B.2 Functions Available to Schedulers

The HSI makes a number of functions available to loadable schedulers; their prototypes are shown in Figure B.4 .

B.2.1 HLSSetTimer

Schedulers may use this function to arrange for a timer callback to arrive in the future. Following Windows convention, negative times are relative and positive times are absolute (setting Time to 0 results in an immediate callback). Currently each scheduler gets only one timer; successive calls to HLSSetTimer result in the timer being reset. The resolution of this timer is tunable and depends on clock interrupt frequency. Currently, it can be assumed to be accurate to approximately 1 ms.

B.2.2 HLSGetCurrentTime

This function returns the current time in 100 ns units. The time is based on the value returned by the rdtsc instruction; this means that reading the time is cheap and precise, but it may not be accurately calibrated with respect to the times used by Windows 2000.

B.2.3 hls_malloc

Allocate a block of memory--the interface is the same as the C library function malloc.

B.2.4 hls_free

Release a block of memory--the interface is the same as the C library function free.

B.2.5 HLS_ASSERT

If expr is false, print the line number, file, and expression of the failing assert to the console. Also attempt to trap to the kernel debugger or, if the debugger is unavailable, halt the system.

B.2.6 HLSDbgPrint

This macro prints a debugging message to the console if HLS_DBG_PRINT_LEVEL is greater than or equal to the level parameter. The arguments (format, ...) are evaluated similarly to the arguments to the C library function printf.
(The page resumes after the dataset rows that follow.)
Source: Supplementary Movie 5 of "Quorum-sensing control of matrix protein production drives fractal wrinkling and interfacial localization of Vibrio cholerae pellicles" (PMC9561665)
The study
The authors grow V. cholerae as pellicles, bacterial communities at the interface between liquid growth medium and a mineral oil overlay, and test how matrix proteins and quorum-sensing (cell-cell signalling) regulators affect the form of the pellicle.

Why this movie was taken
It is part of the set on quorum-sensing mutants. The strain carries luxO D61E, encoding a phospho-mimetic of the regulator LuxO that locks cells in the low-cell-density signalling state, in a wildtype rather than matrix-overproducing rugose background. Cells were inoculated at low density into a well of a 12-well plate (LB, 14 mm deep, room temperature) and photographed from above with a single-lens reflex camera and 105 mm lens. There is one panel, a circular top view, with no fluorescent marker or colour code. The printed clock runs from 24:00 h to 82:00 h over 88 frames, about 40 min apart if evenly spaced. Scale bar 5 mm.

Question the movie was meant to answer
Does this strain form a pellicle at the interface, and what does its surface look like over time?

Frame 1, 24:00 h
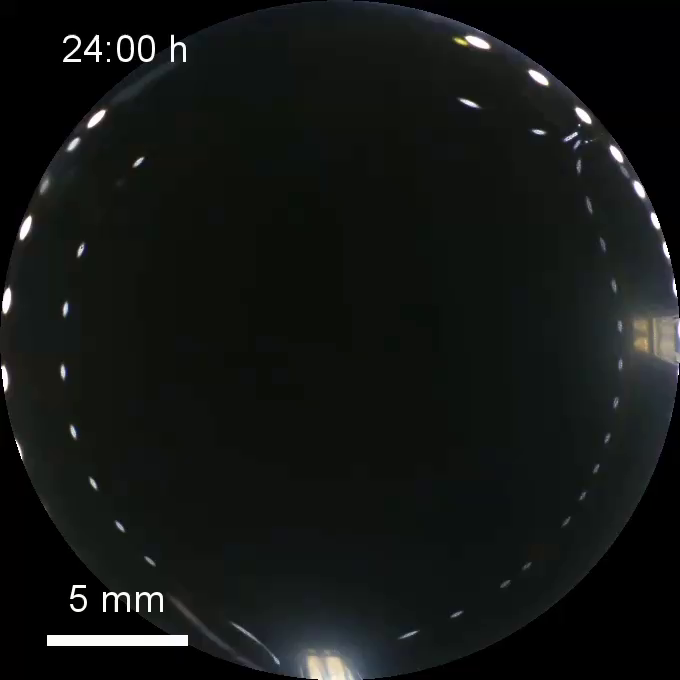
The system is a *Vibrio cholerae* culture growing beneath mineral oil, where cells can colonise the liquid-oil interface and build a pellicle. In other work, cells secrete the polysaccharide VPS and matrix proteins: RbmA links neighbouring cells, while Bap1 and RbmC contribute to adhesion, and Bap1 to the film's surface properties. As such a film grows while confined by the well wall, compression can buckle it into wrinkles.

Quorum sensing normally restrains this programme. At low density, phosphorylated LuxO drives the Qrr small RNAs, which block HapR production and so relieve repression of matrix genes; at high density, LuxO is dephosphorylated and HapR accumulates. LuxO D61E mimics the phosphorylated form, so these cells should keep the matrix programme available even when crowded. The movie asks whether that suffices for a pellicle without the rugose background's matrix overproduction.

At 24 h, the population has built no pellicle that I can recognise: the interior is uniformly dark, with no scattering patches, opaque film or wrinkles, and the bright spots near the rim are lamp reflections. Cells have probably multiplied in the medium and may already occupy the interface, but sparse cells or a thin, smooth film could escape detection in this unlabelled view.

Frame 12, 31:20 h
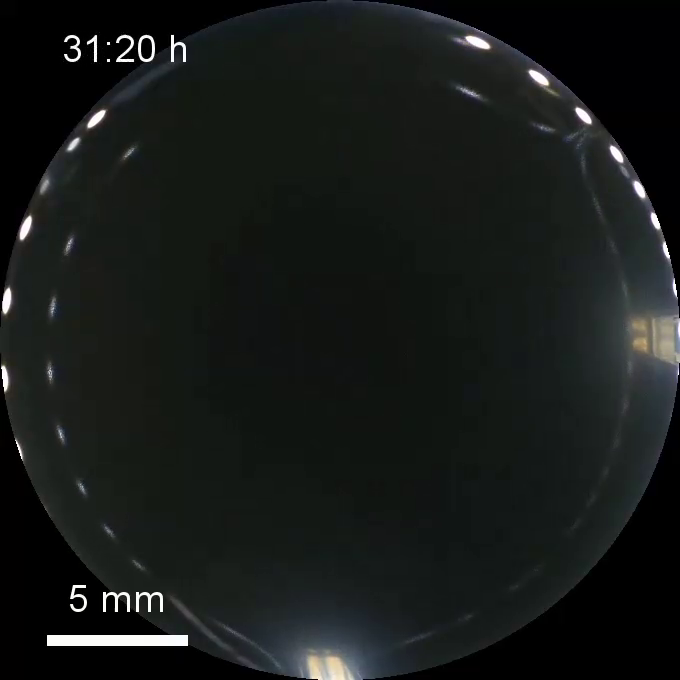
The cells are probably beginning to cover the liquid-oil interface, although no opaque pellicle or wrinkle is visible yet. The evidence is in the inner ring of lamp reflections, which most likely comes from the curved interface near the wall. These mirror images stay sharp until about 28 h, then stretch, dim and turn grainy, and along one side they merge into a nearly continuous streak. The outer reflections stay crisp, so focus and lighting are not the cause. A smooth fluid interface is becoming finely textured, as expected if cells and matrix are packing into a thin film.

The inner reflections also creep toward the wall at a nearly steady 0.07 mm/h, about half a millimetre by 31:20 h, and they do so from the first hours, before they blur. The meniscus is therefore already changing shape while the interface still mirrors the lamps. Adsorbed cells, matrix proteins or secreted surface-active molecules could lower interfacial tension, but a slow change in liquid level would fit the steady rate as well. The interior lightens only slightly, consistent with modest scattering from growing cells.

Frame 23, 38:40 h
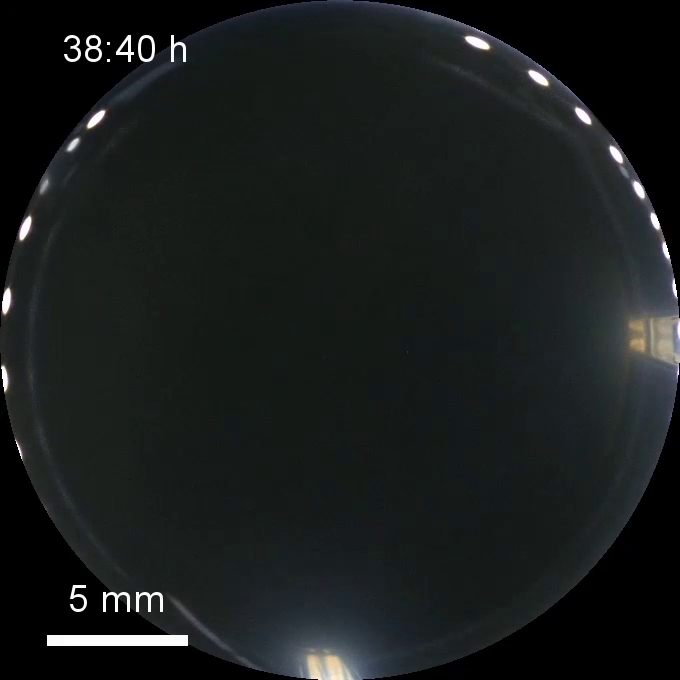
The cells are probably spreading as a thin layer over the liquid-oil interface, roughening the surface without yet buckling it. From 31:20 h the separate inner reflections fade and lengthen, and by about 36-37 h they have run together into a faint, even band that persists at 38:40 h, while the outer reflections stay sharp. The interface now scatters light rather than mirroring it, as expected if cells and matrix occupy much of it at a scale too fine to resolve, although the band cannot show whether the layer is continuous. Growth in the medium below would not readily blur reflections from the interface itself, so this strengthens the earlier reading.

Beside the wall, the band moves outward by roughly another 0.5-0.7 mm and its forked kink smooths away, so the meniscus keeps changing shape at about the earlier pace, through lower interfacial tension or a changing liquid level. The centre lightens slightly but forms no wrinkles: growth has probably not yet built enough compressive stress in a cohesive film, or cells still rearrange and relieve it.

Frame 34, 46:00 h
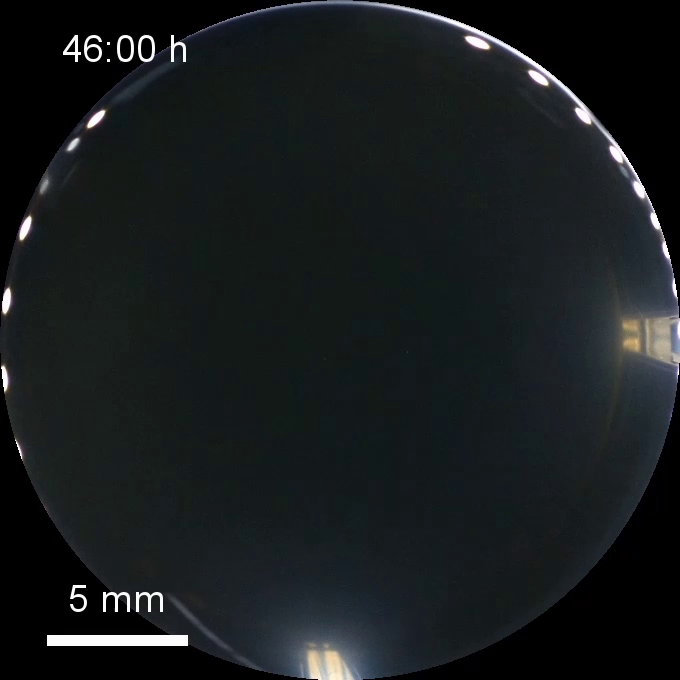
The interface keeps changing near the wall while the cells' layer still shows no wrinkle. The faint inner band does not simply fade in place: it continues outward and reaches the reflections at the wall by about 41-42 h, some 1.5 mm from where it stood at 24 h, weakening as it goes, and is essentially gone by 46:00 h. A flattening or shifting meniscus would produce this movement, while cells and matrix scattering the light more diffusely would add to the dimming. The outer reflections stay sharp.

From about 44 h a bright line grows along one arc of the wall, after the band has arrived there, and another faint arc near the wall creeps inward by a few tenths of a millimetre. These changes favour a reshaped meniscus, probably with altered wetting at the wall, but cells and matrix accumulating at the contact line could also scatter light there. Surface-active cells or matrix may drive the change in shape, though a falling liquid level remains possible.

The interior stays dark and unwrinkled, so any film remains thin or has not accumulated enough compressive stress to buckle visibly.

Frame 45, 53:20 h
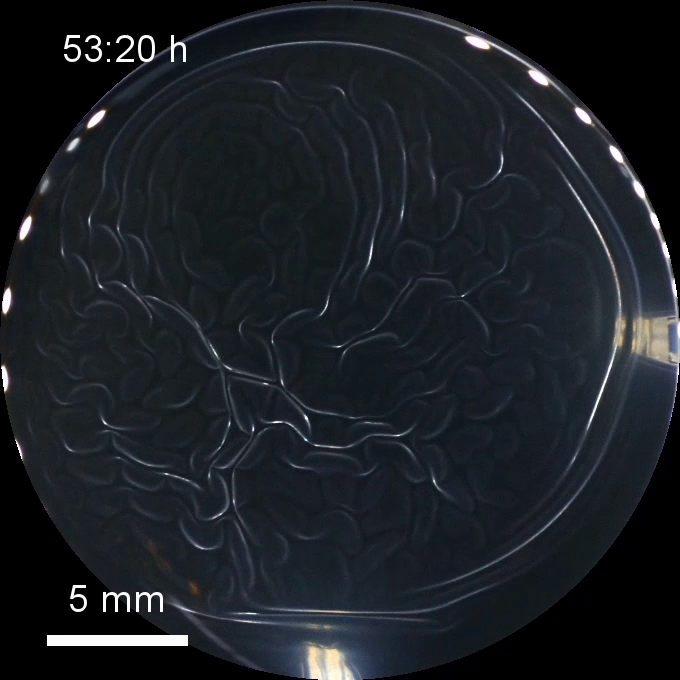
The cells have built a cohesive pellicle, and it has buckled. At 47:20 h the first faint wrinkles stand as a short stack of nearly straight lines about 1 mm apart, between the centre and one side of the wall. By 48:00 h wrinkles sweep across most of the film, and by 48:40 h long arcs follow the wall around much of it. Such coordinated spread within 80 minutes points to a mechanical instability of a connected elastic sheet, not the arrival of separate colonies. The film was therefore probably continuous before it became visible.

These primary wrinkles are fleeting. Between 48:00 and 49:20 h the pattern is almost wholly replaced, and some bundles reappear turned nearly at right angles, so the sheet is still mobile and its main compression shifts. Primary wrinkles that quickly give way to curved ridges are known from rugose pellicles, where growth against the chamber wall compresses the film [PMC8157956]. By 49:20 h deformation focuses into a sharp, already branching fold off-centre; short, curved wrinkles then fill the regions between, consistent with compression in several directions. The pattern meanwhile creeps outward, fast at first and slowing about fourfold by 53 h, and carries the wall-parallel ridges roughly 1 mm toward the wall.

LuxO D61E cells thus form a wrinkled pellicle without the rugose background, probably through sustained matrix production, though this movie lacks a parental control.

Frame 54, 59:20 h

B.3 Constants, Variables, and Types

B.3.1 WNT_TIME

This type is used by HLS to represent time values. It is an alias for the signed 64-bit integer.

B.3.2 HLS_STATUS

This enumerated type is used as a return value by many HLS functions. HLS_SUCCESS is the success value. Failure values include HLS_NOROOM and HLS_INVALID_PARAMETER.

B.3.3 HLS_MAX_PROCS

This integer constant indicates the most processors that a Windows 2000 system could contain. It will probably always be equal to 32.

B.3.4 HLS_MAX_NAMELEN

The maximum length, in bytes, of the name of a scheduler, scheduler type, or scheduler instance.

B.3.5 HLSNumProcs

This integer variable indicates the number of processors currently available in the system. It starts at 1 during boot and increases as more processors are brought online. Schedulers that load after boot time may treat it as a constant. Processors are always numbered 0..HLSNumProcs-1.

B.3.6 HLSCurrentProc

This integer variable is equal to the number of the processor on which scheduler code is currently executing.

B.3.7 NO_PROC

This is an integer constant that a scheduler can sometimes use when a processor number is required, indicating that no particular processor is preferred.

B.3.8 HLS_DBG_PRINT_LEVEL

This integer variable is used to control the amount of debugging information that appears on the console. A value of 0 causes HLS to be completely silent, while 9 is very verbose.

B.4 Functions for Loading and Unloading a Scheduler

The following two functions, unlike all other functions in this appendix, do not pertain to a particular scheduler instance. Rather, they are called by a scheduler device driver as it is being loaded into or unloaded from the Windows 2000 kernel. Schedulers that are built into the kernel should ignore these functions.

B.4.1 HLS_STATUS HLSRegisterScheduler (struct HLS_CALLBACKS *)

Every Windows 2000 device driver provides a DriverEntry callback that is called by the operating system after the driver has been loaded into the kernel address space. When a scheduler is loaded, its DriverEntry function should at some point call HLSRegisterScheduler to inform the HSI of its presence, passing the address of the scheduler’s callback table (described in Section B.1.3) as a parameter.

B.4.2 HLS_STATUS HLSUnregisterScheduler (struct HLS_CALLBACKS *)

Prior to unloading a device driver, Windows 2000 calls the driver’s DriverUnload function. When the driver being unloaded is an HLS scheduler, it should call HLSUnregisterScheduler to notify the HSI of its absence.